2nd Cir: Ministerial exception bars priest’s Title VII racial discrimination claim against diocese



Rweymamu v. Cote, No. 061041 (2nd Cir. March 21, 2008)(access through the 2nd circuit website). The opinion begins:

Appeal from a judgment of the United States District Court for the District of Connecticut (Warren W. Eginton, Judge) concluding that the “ministerial exception” to Title VII barred plaintiff’s suit and granting defendants’ motion to dismiss for lack of jurisdiction. We hold that Title VII is unconstitutional as applied in this case and that the ministerial exception bars plaintiff’s claim.
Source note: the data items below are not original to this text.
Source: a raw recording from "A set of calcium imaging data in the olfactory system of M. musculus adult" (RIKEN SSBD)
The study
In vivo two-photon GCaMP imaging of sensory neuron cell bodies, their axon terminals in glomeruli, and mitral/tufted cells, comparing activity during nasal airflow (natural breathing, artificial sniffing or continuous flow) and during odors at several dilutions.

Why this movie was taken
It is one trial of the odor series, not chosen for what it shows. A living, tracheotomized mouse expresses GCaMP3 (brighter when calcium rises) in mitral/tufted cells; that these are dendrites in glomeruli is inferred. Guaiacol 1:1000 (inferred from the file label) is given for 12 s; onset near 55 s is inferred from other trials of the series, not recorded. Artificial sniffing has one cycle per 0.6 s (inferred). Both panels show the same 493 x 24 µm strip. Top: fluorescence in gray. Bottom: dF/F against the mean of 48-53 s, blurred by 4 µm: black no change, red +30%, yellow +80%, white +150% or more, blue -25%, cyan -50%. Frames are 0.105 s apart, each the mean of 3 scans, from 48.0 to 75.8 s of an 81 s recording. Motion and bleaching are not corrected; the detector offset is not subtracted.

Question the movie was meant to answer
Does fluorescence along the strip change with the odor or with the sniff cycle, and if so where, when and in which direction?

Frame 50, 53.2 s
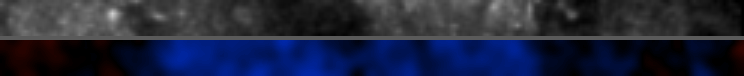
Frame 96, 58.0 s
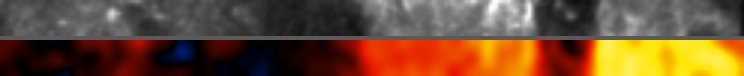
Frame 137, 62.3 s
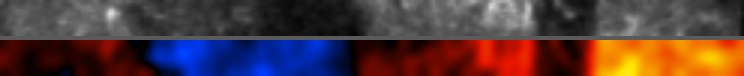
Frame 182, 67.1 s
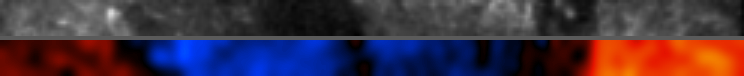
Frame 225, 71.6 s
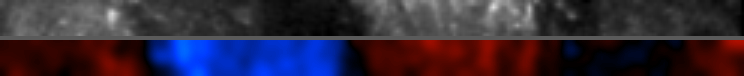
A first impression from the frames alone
Tufts excited within one sniff of odor, then silenced for about 15 s, outlasting the odor by 5-6 s. The domain jumps at about 55.1 s and peaks near 74%. It is back at baseline by about 57.6 s and then sits 15-20% below with almost no airflow peak until about 72.5 s, while the neighbour and flank keep cycling. Losing the airflow-driven peaks as well as the odor drive means the tufts no longer follow an input they followed before. Possible causes are depolarization block or adaptation of strongly driven sensory neurons, slow presynaptic or tuft inhibition, and lingering odor. Peaks return sniff by sniff from 72.5 s, each larger than the last, while troughs stay low. This fits input recovering in phasic form, but the calcium signal alone cannot identify the cause. The notes report the same biphasic course in three other guaiacol trials of this field.

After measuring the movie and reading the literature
Odor burst silences a glomerulus beyond the odor
In four of four trials in one mouse, a strong smell made one cluster of output-neuron dendrites in the olfactory bulb fire up for about two and a half to four seconds and then lose its normal response to every sniff until about four to seven seconds after the smell ended; the cause was not tested.

What could not be tested comes first: nothing here images sensory terminals or glutamate, no dilution, blank or other-odor movie was offered, and all four trials share one field of one mouse. The cause is therefore inference.

Seen, in 4 of 4 trials: the central tuft domain brightens with each artificial sniff until guaiacol arrives, then jumps (+0.75 dF/F in movie 22), declines over several sniffs and settles 0.17-0.20 below baseline. That is below the pre-odor sniff trough (-0.13), so tonic signal is lost as well as peaks. The dome, taken as odor marker, halves at 67.7 s; at 68-71 s the tuft keeps 2% of its sniff rhythm, a quarter returns at 72.7 s and half at 74.0 s. Neighbour and flank cycle throughout, so ventilation and imaging continue. The first reader was right, except that excitation lasts 2.5-4.2 s.

In file order (time order inferred), excitation shrinks (0.94, 0.75, 0.72, 0.68) and quarter recovery moves from 71.4 to 72.7, 73.7 and 74.7 s, while the airflow response before odor does not change.

During odor a small rhythm, 10-25% of normal, remains about half a cycle from the airflow phase (4/4) and vanishes after odor. Mixing in flank, neighbour and dome leaves 81-91% unexplained. Processing is an unlikely source: averaging 3 scans damps a 1.67 Hz rhythm but cannot invert it in one domain.

Best reading, about 0.5: this glomerulus lost its receptor-neuron input through adaptation or spike failure. It fits the tonic loss, the lack of rebound at odor end, and the gradual return of peaks. Published work links mitral/tufted suppression to reduced glutamate (PMC8059884) and post-odor habituation to the periphery.

Measurements against it: the additional drop at odor offset, which I first counted as support, is only the earlier decline continued in movie 22 and is withdrawn. Recovery is latest where the neighbour rebounds most after odor, which would suit inhibition or lingering odor. The silence grows while the odor peak shrinks. Bulbar adaptation with stable sensory calcium has been published. Inhibition stays at about 0.27.

The likely source paper could not be opened; its label suggests that this trial is plotted. Excitation followed by suppression is known. Left as new, within the passages read, is the loss of airflow following for seconds beyond the odor, later in each file. Decisive test: image terminals or glutamate here over dilutions and trial intervals; input loss predicts that they lose their airflow peaks too.

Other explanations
1. Lateral, local or presynaptic inhibition recruited by odor or by the neighbour's post-odor rebound: about 0.27. For: neighbour rebound ranks with recovery delay (n=4). Against: no rebound of the tuft when the dome shuts off; the neighbour's sniff peaks before odor coexist with normal tuft peaks; CGP35348 left mitral/tufted suppression in place in PMC8578712 (speaks only to GABA-B).
2. Odor lingering in mucus and holding receptor neurons in block: about 0.15. For: neighbour and dome outlast odor by seconds, recovery graded. Against: the inverted rhythm ends near the dome's fall.
3. Mitral/tufted intrinsic depolarization block or afterhyperpolarization: about 0.06. Sustained depolarization fits poorly with calcium below baseline; afterhyperpolarization is not excluded.
4. Motion, focus, bleaching, blood flow: about 0.02. Dimming stops at domain borders, recovers, and in-plane shifts are at most 1.8 display px (1.2 um); focus was not measured directly.
5. Inverted rhythm as spill-over: unlikely in simple form (81-91% unexplained); scattered light from tissue outside the strip is not excluded.

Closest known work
Nearest opened: PMC8059884 (passages read): glutamate onto mitral/tufted cells adapts strongly at higher concentration; biphasic excitation-suppression in 3.5% (26/748) of glomerulus-odor pairs; calcium suppression accompanied by glutamate suppression. Same: excitation then suppression. Differs, and what is left as new: loss of the airflow-driven sniff response itself, outlasting a 12 s odor by 4-7 s, later in each successive file, with a weak half-cycle-shifted rhythm during odor.
PMC8578712 (passages): blocking postsynaptic circuits reduces adaptation; suppression persists in CGP35348.
PMC4585128 (passages): 30 s odor reduces later odor responses for about 4 min, attributed to receptor neurons; tests odor, not airflow, responses.
PMC8474650 (passages): mitral/tufted adaptation with stable receptor-neuron calcium; counterevidence.
PMC3027679 (passages): rat mitral/tufted cells paced by airflow.
PMC7335155, PMC13116878, PMC5890244 (passages): no match. PMC11908152: term search, no match. PMC6666444 (Lecoq 2009, 'Peripheral adaptation codes for high odor concentration in glomeruli'): not openable, the strongest unread lead.

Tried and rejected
Extra drop at odor offset: withdrawn, does not survive extrapolation in movie 22. Gray-panel dF/F: overstated by display black level, replaced by colour decoding; the colour lookup anchors were estimated, so absolute dF/F is approximate. Absolute sniff phase: drifts, replaced by phase relative to the flank. Travelling end of the response: zero crossings within the tuft differ by under 1.3 s except the border bin beside the neighbour, no wave claimed. One search refused, none left.
Processing check: each frame averages 3 scans (0.105 s), which damps but cannot remove or invert a 1.67 Hz rhythm in one domain only; the 4 um blur mixes only domain borders; the 48-53 s reference sets the zero but not the loss of rhythm; the excerpt ends at 75.8 s and so cuts off full recovery (50% not reached in 24).

AFFIRMED.

Alleging that the Roman Catholic Diocese of Norwich, through its Bishop, misapplied canon law in denying him a requested promotion and, ultimately, in terminating him, Father Justinian Rweyemamu, an African-American Catholic priest, claims racial discrimination in a Title VII suit against the Bishop and the Diocese. After the district court dismissed the suit pursuant to the “ministerial exception,” Father Justinian appealed. The question we must decide is whether, under the First Amendment, Title VII is unconstitutional as applied in this case. In reaching this constitutional question, we distinguish this case from our decision in Hankins v. Lyght, 441 F.3d 96, 99 (2d Cir. 2006), which held that a federal statute, the Religious Freedom Restoration Act (RFRA) of 1993, 42 U.S.C. §§ 2000bb, 2000bb-1 to 3 -4, governed the merits of an age discrimination action against a church.